DATASET RECORDS:
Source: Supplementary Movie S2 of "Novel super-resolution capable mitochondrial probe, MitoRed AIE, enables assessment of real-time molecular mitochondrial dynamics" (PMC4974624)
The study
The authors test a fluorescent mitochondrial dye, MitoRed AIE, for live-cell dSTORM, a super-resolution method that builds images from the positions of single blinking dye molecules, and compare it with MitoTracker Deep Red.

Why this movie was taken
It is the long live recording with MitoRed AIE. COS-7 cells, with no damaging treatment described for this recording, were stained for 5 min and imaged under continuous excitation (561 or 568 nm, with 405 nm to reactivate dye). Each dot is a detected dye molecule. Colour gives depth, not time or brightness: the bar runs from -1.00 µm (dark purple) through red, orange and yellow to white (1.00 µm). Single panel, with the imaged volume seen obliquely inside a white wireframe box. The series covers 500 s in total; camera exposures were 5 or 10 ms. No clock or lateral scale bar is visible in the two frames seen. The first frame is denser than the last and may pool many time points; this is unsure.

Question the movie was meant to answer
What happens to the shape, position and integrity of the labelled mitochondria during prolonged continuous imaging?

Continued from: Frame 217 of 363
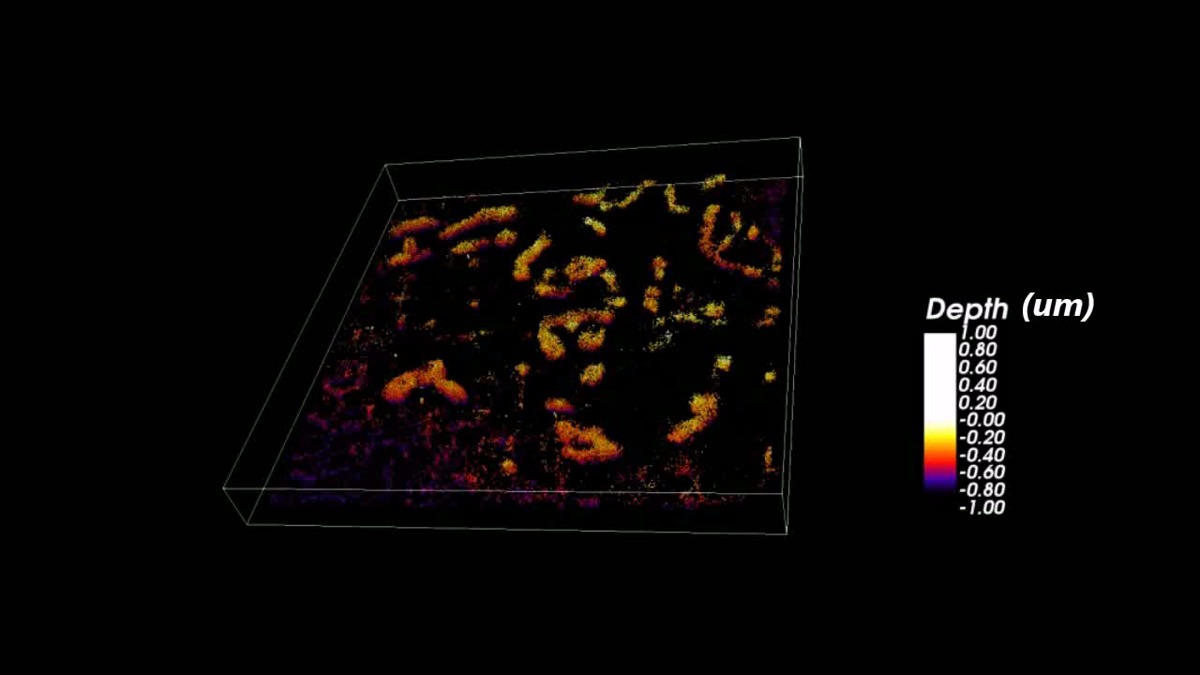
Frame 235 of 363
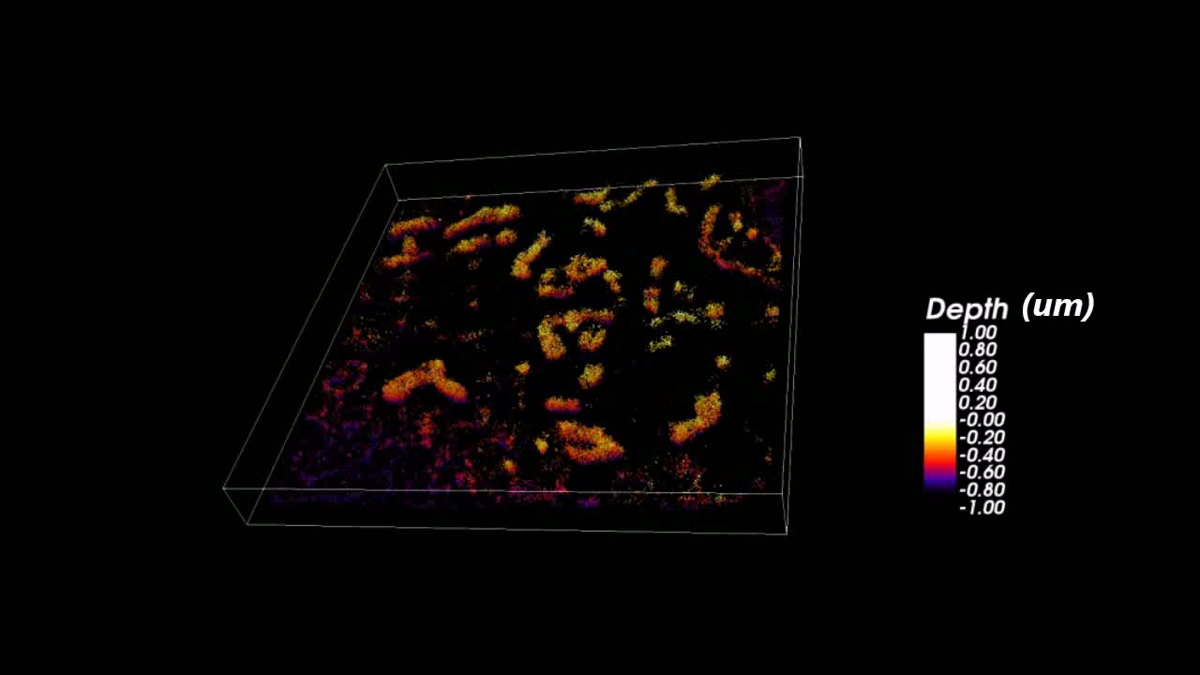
The mitochondria pass through a quieter spell, with small adjustments rather than new swings. The rod near the front right holds the oblique position it reached earlier, so that swing left it in a lasting new pose rather than flicking back. Its upper part becomes rounder and its lower part a narrower tail, perhaps as the upper end bends or tilts toward the viewer; one bulbous end is weak evidence of swelling.

The curled body's gap narrows and partly fills while the area it covers scarcely grows, which suits a tightening bend better than uptake of water, though detections spilling across the gap could look the same. The short rod just above it lengthens slightly, and a small cluster gathers beside the curled body, perhaps a mitochondrion or tubule tip arriving; because each display keeps earlier molecules, its persistence over a few updates could reflect one brief visit. At the right edge of the volume, two small bodies fade together, as they would if they moved out of the sampled depth or field, or lost detectable dye.

The large bent tubule and most rods keep shape and depth, so light-driven fragmentation is still not evident.

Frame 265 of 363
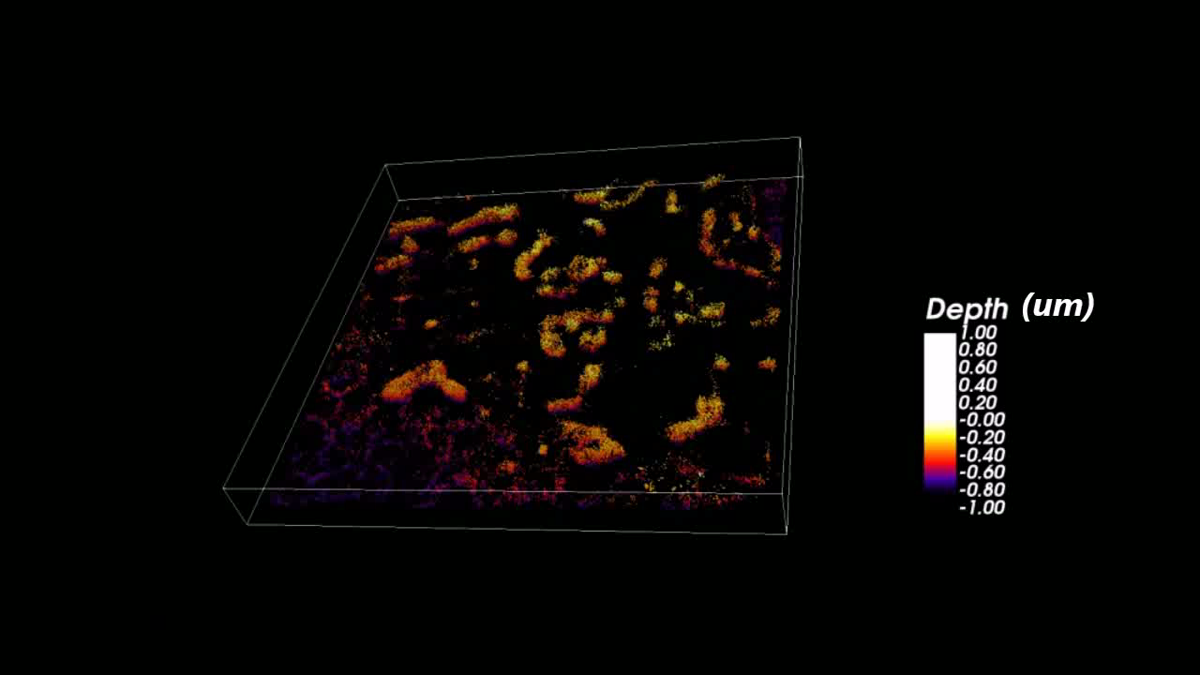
Two mitochondria above the curled body approach end to end. The shallower oblique rod grows a tail toward the deeper horizontal rod, and from mid-interval they nearly meet, with intermediate depths at the junction. The tail builds up over successive updates, which favours an extending end over a single burst of blinking; mere persistence says little, since the overlapping windows hold any molecule on display for many updates. Motor-driven extension could bring the ends together, but fusion would require both membranes to merge and contents to mix, which this dye does not show.

Other local changes accumulate. At the right edge an elongated mitochondrion appears where almost nothing was detected, probably by arriving from outside the sampled volume. At the left edge the stub of an L-shaped body parts from the rod beneath it; division is possible, but a second rod sliding under the stub would look the same. The thin inner strand of the hook-like loop loses nearly all its detections, through withdrawal, breakage or dye loss. Near the front right, a sparse thread joins the rod's rounded end to the small body beyond, though few molecules define it.

The curled body's gap opens toward its free side as the opposite limb thins, weakening the idea of progressive tightening. The large bent tubule stays put, and general swelling remains absent.

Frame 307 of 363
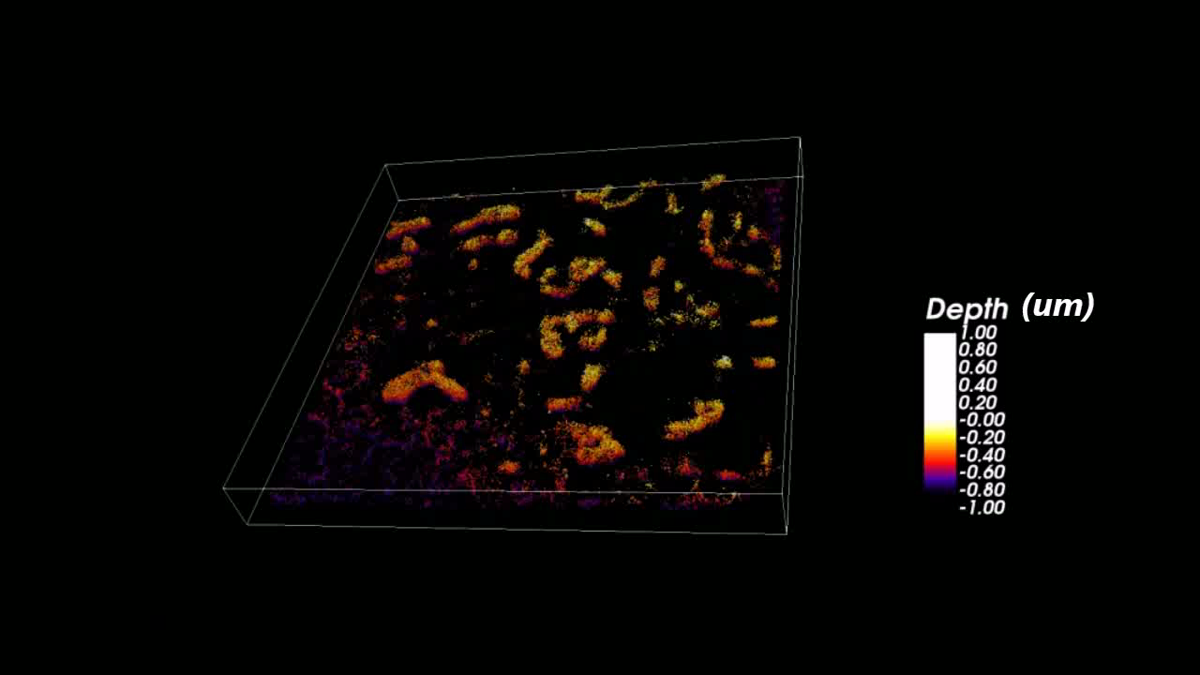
The end-to-end approach above the curled body proves temporary: the two ends come closest in the first half of the interval, then the oblique rod's tail withdraws, leaving a clear gap from the deeper horizontal rod. This argues against a lasting fusion. A brief touch, or two ends that merely passed close, fits better, although a short exchange of contents would be invisible here.

At the right edge, the newly arrived mitochondrion fills in and stays, a deeper thin one appears along the near edge, and an oval body there reshapes into a slim rod. Organelles are therefore still moving late in the recording. The mitochondrion near the front right loses its rounded upper end and becomes a slimmer, gently curved tubule, so swelling is less likely to explain that bulge than bending or tilting. The thread from it disappears early, so a stable link was never established; the small body beyond thins, then returns at a shallower depth.

The ring-like pair now reads less like a ring: its left piece joins the lower arc as a hook, while the upper arc and the body beside it form an arch, together suggesting an S. Whether they are continuous is unclear. The curled body loses part of its limb nearest the horizontal rod and extends on the other side, keeping a small gap. The large bent tubule keeps its form, without general swelling or fragmentation.

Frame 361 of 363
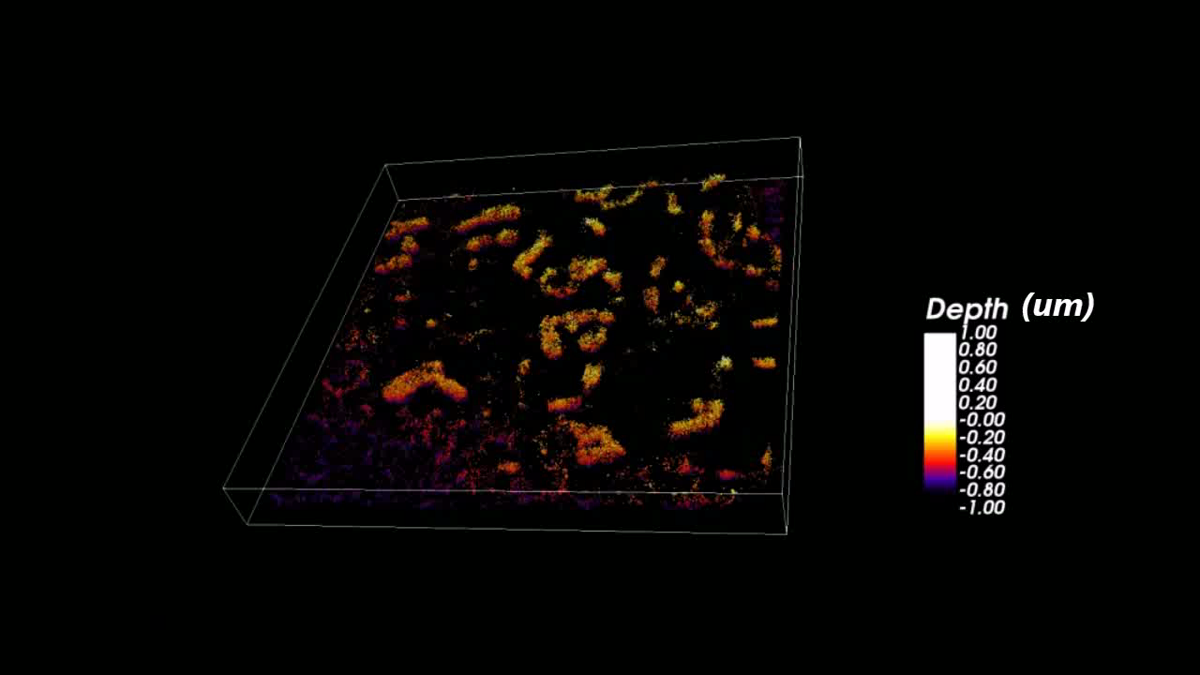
The mitochondria make a last set of small adjustments, then the recording ends on a held reconstruction: after about frame 325 even isolated molecules stay put, so the final stillness is not biological evidence.

Before that, the mitochondrion near the front right shows a clearer notch at its upper end, leaving a short spur beside a hooked tip, while its lower tip draws in. Bending fits this, though uneven sampling could also carve the notch. The lower part of the oblique rod above the curled body narrows to a faint point directed at the horizontal rod, but the gap between them stays open, so no second approach is shown. The hook and arch made by the ring-like pair keep their outlines, which leaves no closed ring there.

The curled body keeps its gap and the large bent tubule its form to the end. Across the recording, these mitochondria moved and bent locally without general swelling or fragmentation. That argues against gross light damage, but membrane potential and respiration were not measured.

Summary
Mitochondria make ATP across their inner membrane and, in other work, ride on microtubules while fusing and dividing. MitoRed AIE marks where they lie, molecule by molecule. Here most thick bodies stayed anchored while free ends, thin tubules and a few whole mitochondria moved.

The opening reconstruction (frames 1 to 42) matches the companion rendering of all time points, so it pools the recording. Its branched body superimposes successive poses of one front-right mitochondrion. Frames 43 to 117 hold the first time window; from 118 to 325 the display updates every three frames, then it is held again. If these even steps span the 500 s, each update advances about 6 s and each picture pools about 80 s.

On that estimate, the front-right mitochondrion left its upright position between roughly 80 and 130 s (frames 144 to 156), with its lower end staying. Between about 200 and 260 s (frames 204 to 216) its lower end crossed to the other side while its upper end stayed. The long straight tubule became shorter and curved by frame 157. Two ends above the curled body came closest around frame 282, then parted by 291. A mitochondrion appeared at the right edge from about frame 258 and stayed. The curled body lost part of one limb and shifted by roughly 0.4 µm, while the large bent tubule held its place throughout.

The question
Partly answered. The larger mitochondria kept their positions and general forms, while some neighbours bent, swung, arrived or left (frames 97, 157, 217, 265 and 307). Shallow detections at the end were within about 5% of the first window, so there was no gross loss of label. No general swelling or network-wide fragmentation is evident. In the same paper's light-induced fragmentation movie, by contrast, many mitochondria end as rounded, separate bodies and one as an open ring; its dye and light dose may differ.

Integrity is less certain. The inner strand of the hook-like loop was lost between about frames 234 and 246, the shortened tubule stayed short, and a left-edge body separated into two by frame 264. Dye loss, uneven sampling, bending, normal division or mild damage could each explain these. The long windows also hide fast events. Without an unilluminated control or measures of membrane potential and respiration, the movie shows gross preservation, not normal function.

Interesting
First, the front-right mitochondrion moved sideways by shifting its ends in turn, first the upper and then the lower, so it has no fixed pivot. Motors may pull one end while a temporary tether, perhaps to the endoplasmic reticulum, holds the other; in COS-7 cells kinesin-driven tubules start mostly at such contacts [PMC7478960]. I am fairly sure of the two swings and unsure of the cause. Image it with microtubules and endoplasmic reticulum, then depolymerise microtubules with nocodazole.

Second, the deeper molecules form a lace in the pooled view and are about a quarter more numerous in later windows than in the first, without a continued rise. They could be dye in the endoplasmic reticulum, or background. Elsewhere, COS-7 mitochondria stained with a conventional dye developed a reticular background before swelling under light [PMC8161535], so this deserves checking, but no swelling followed here. Confidence is low. Co-image an endoplasmic reticulum marker and TMRM, with and without illumination.

Third, the temporary approach of two ends could be a brief fusion, a touch or passing at different depths; fusion followed by separation within a minute occurs in HeLa cells [PMC3359327]. The approach is fairly convincing, fusion a guess. Photoactivate matrix GFP in one partner and look for transfer. The ring-like arcs ended as a hook and an arch, against a closed ring; the curled body's gap persisted and could be a bend or a ring. Donut mitochondria accompany hypoxic stress in other cells [PMC12377718], but the gap was present in the first window, so prolonged illumination is unlikely to have caused it.

EXERCISE: Retype the whole listing exactly. Do not include the pictures.

YOUR SOLUTION:
Source: Supplementary Movie S2 of "Novel super-resolution capable mitochondrial probe, MitoRed AIE, enables assessment of real-time molecular mitochondrial dynamics" (PMC4974624)
The study
The authors test a fluorescent mitochondrial dye, MitoRed AIE, for live-cell dSTORM, a super-resolution method that builds images from the positions of single blinking dye molecules, and compare it with MitoTracker Deep Red.

Why this movie was taken
It is the long live recording with MitoRed AIE. COS-7 cells, with no damaging treatment described for this recording, were stained for 5 min and imaged under continuous excitation (561 or 568 nm, with 405 nm to reactivate dye). Each dot is a detected dye molecule. Colour gives depth, not time or brightness: the bar runs from -1.00 µm (dark purple) through red, orange and yellow to white (1.00 µm). Single panel, with the imaged volume seen obliquely inside a white wireframe box. The series covers 500 s in total; camera exposures were 5 or 10 ms. No clock or lateral scale bar is visible in the two frames seen. The first frame is denser than the last and may pool many time points; this is unsure.

Question the movie was meant to answer
What happens to the shape, position and integrity of the labelled mitochondria during prolonged continuous imaging?

Continued from: Frame 217 of 363
Frame 235 of 363
The mitochondria pass through a quieter spell, with small adjustments rather than new swings. The rod near the front right holds the oblique position it reached earlier, so that swing left it in a lasting new pose rather than flicking back. Its upper part becomes rounder and its lower part a narrower tail, perhaps as the upper end bends or tilts toward the viewer; one bulbous end is weak evidence of swelling.

The curled body's gap narrows and partly fills while the area it covers scarcely grows, which suits a tightening bend better than uptake of water, though detections spilling across the gap could look the same. The short rod just above it lengthens slightly, and a small cluster gathers beside the curled body, perhaps a mitochondrion or tubule tip arriving; because each display keeps earlier molecules, its persistence over a few updates could reflect one brief visit. At the right edge of the volume, two small bodies fade together, as they would if they moved out of the sampled depth or field, or lost detectable dye.

The large bent tubule and most rods keep shape and depth, so light-driven fragmentation is still not evident.

Frame 265 of 363
Two mitochondria above the curled body approach end to end. The shallower oblique rod grows a tail toward the deeper horizontal rod, and from mid-interval they nearly meet, with intermediate depths at the junction. The tail builds up over successive updates, which favours an extending end over a single burst of blinking; mere persistence says little, since the overlapping windows hold any molecule on display for many updates. Motor-driven extension could bring the ends together, but fusion would require both membranes to merge and contents to mix, which this dye does not show.

Other local changes accumulate. At the right edge an elongated mitochondrion appears where almost nothing was detected, probably by arriving from outside the sampled volume. At the left edge the stub of an L-shaped body parts from the rod beneath it; division is possible, but a second rod sliding under the stub would look the same. The thin inner strand of the hook-like loop loses nearly all its detections, through withdrawal, breakage or dye loss. Near the front right, a sparse thread joins the rod's rounded end to the small body beyond, though few molecules define it.

The curled body's gap opens toward its free side as the opposite limb thins, weakening the idea of progressive tightening. The large bent tubule stays put, and general swelling remains absent.

Frame 307 of 363
The end-to-end approach above the curled body proves temporary: the two ends come closest in the first half of the interval, then the oblique rod's tail withdraws, leaving a clear gap from the deeper horizontal rod. This argues against a lasting fusion. A brief touch, or two ends that merely passed close, fits better, although a short exchange of contents would be invisible here.

At the right edge, the newly arrived mitochondrion fills in and stays, a deeper thin one appears along the near edge, and an oval body there reshapes into a slim rod. Organelles are therefore still moving late in the recording. The mitochondrion near the front right loses its rounded upper end and becomes a slimmer, gently curved tubule, so swelling is less likely to explain that bulge than bending or tilting. The thread from it disappears early, so a stable link was never established; the small body beyond thins, then returns at a shallower depth.

The ring-like pair now reads less like a ring: its left piece joins the lower arc as a hook, while the upper arc and the body beside it form an arch, together suggesting an S. Whether they are continuous is unclear. The curled body loses part of its limb nearest the horizontal rod and extends on the other side, keeping a small gap. The large bent tubule keeps its form, without general swelling or fragmentation.

Frame 361 of 363
The mitochondria make a last set of small adjustments, then the recording ends on a held reconstruction: after about frame 325 even isolated molecules stay put, so the final stillness is not biological evidence.

Before that, the mitochondrion near the front right shows a clearer notch at its upper end, leaving a short spur beside a hooked tip, while its lower tip draws in. Bending fits this, though uneven sampling could also carve the notch. The lower part of the oblique rod above the curled body narrows to a faint point directed at the horizontal rod, but the gap between them stays open, so no second approach is shown. The hook and arch made by the ring-like pair keep their outlines, which leaves no closed ring there.

The curled body keeps its gap and the large bent tubule its form to the end. Across the recording, these mitochondria moved and bent locally without general swelling or fragmentation. That argues against gross light damage, but membrane potential and respiration were not measured.

Summary
Mitochondria make ATP across their inner membrane and, in other work, ride on microtubules while fusing and dividing. MitoRed AIE marks where they lie, molecule by molecule. Here most thick bodies stayed anchored while free ends, thin tubules and a few whole mitochondria moved.

The opening reconstruction (frames 1 to 42) matches the companion rendering of all time points, so it pools the recording. Its branched body superimposes successive poses of one front-right mitochondrion. Frames 43 to 117 hold the first time window; from 118 to 325 the display updates every three frames, then it is held again. If these even steps span the 500 s, each update advances about 6 s and each picture pools about 80 s.

On that estimate, the front-right mitochondrion left its upright position between roughly 80 and 130 s (frames 144 to 156), with its lower end staying. Between about 200 and 260 s (frames 204 to 216) its lower end crossed to the other side while its upper end stayed. The long straight tubule became shorter and curved by frame 157. Two ends above the curled body came closest around frame 282, then parted by 291. A mitochondrion appeared at the right edge from about frame 258 and stayed. The curled body lost part of one limb and shifted by roughly 0.4 µm, while the large bent tubule held its place throughout.

The question
Partly answered. The larger mitochondria kept their positions and general forms, while some neighbours bent, swung, arrived or left (frames 97, 157, 217, 265 and 307). Shallow detections at the end were within about 5% of the first window, so there was no gross loss of label. No general swelling or network-wide fragmentation is evident. In the same paper's light-induced fragmentation movie, by contrast, many mitochondria end as rounded, separate bodies and one as an open ring; its dye and light dose may differ.

Integrity is less certain. The inner strand of the hook-like loop was lost between about frames 234 and 246, the shortened tubule stayed short, and a left-edge body separated into two by frame 264. Dye loss, uneven sampling, bending, normal division or mild damage could each explain these. The long windows also hide fast events. Without an unilluminated control or measures of membrane potential and respiration, the movie shows gross preservation, not normal function.

Interesting
First, the front-right mitochondrion moved sideways by shifting its ends in turn, first the upper and then the lower, so it has no fixed pivot. Motors may pull one end while a temporary tether, perhaps to the endoplasmic reticulum, holds the other; in COS-7 cells kinesin-driven tubules start mostly at such contacts [PMC7478960]. I am fairly sure of the two swings and unsure of the cause. Image it with microtubules and endoplasmic reticulum, then depolymerise microtubules with nocodazole.

Second, the deeper molecules form a lace in the pooled view and are about a quarter more numerous in later windows than in the first, without a continued rise. They could be dye in the endoplasmic reticulum, or background. Elsewhere, COS-7 mitochondria stained with a conventional dye developed a reticular background before swelling under light [PMC8161535], so this deserves checking, but no swelling followed here. Confidence is low. Co-image an endoplasmic reticulum marker and TMRM, with and without illumination.

Third, the temporary approach of two ends could be a brief fusion, a touch or passing at different depths; fusion followed by separation within a minute occurs in HeLa cells [PMC3359327]. The approach is fairly convincing, fusion a guess. Photoactivate matrix GFP in one partner and look for transfer. The ring-like arcs ended as a hook and an arch, against a closed ring; the curled body's gap persisted and could be a bend or a ring. Donut mitochondria accompany hypoxic stress in other cells [PMC12377718], but the gap was present in the first window, so prolonged illumination is unlikely to have caused it.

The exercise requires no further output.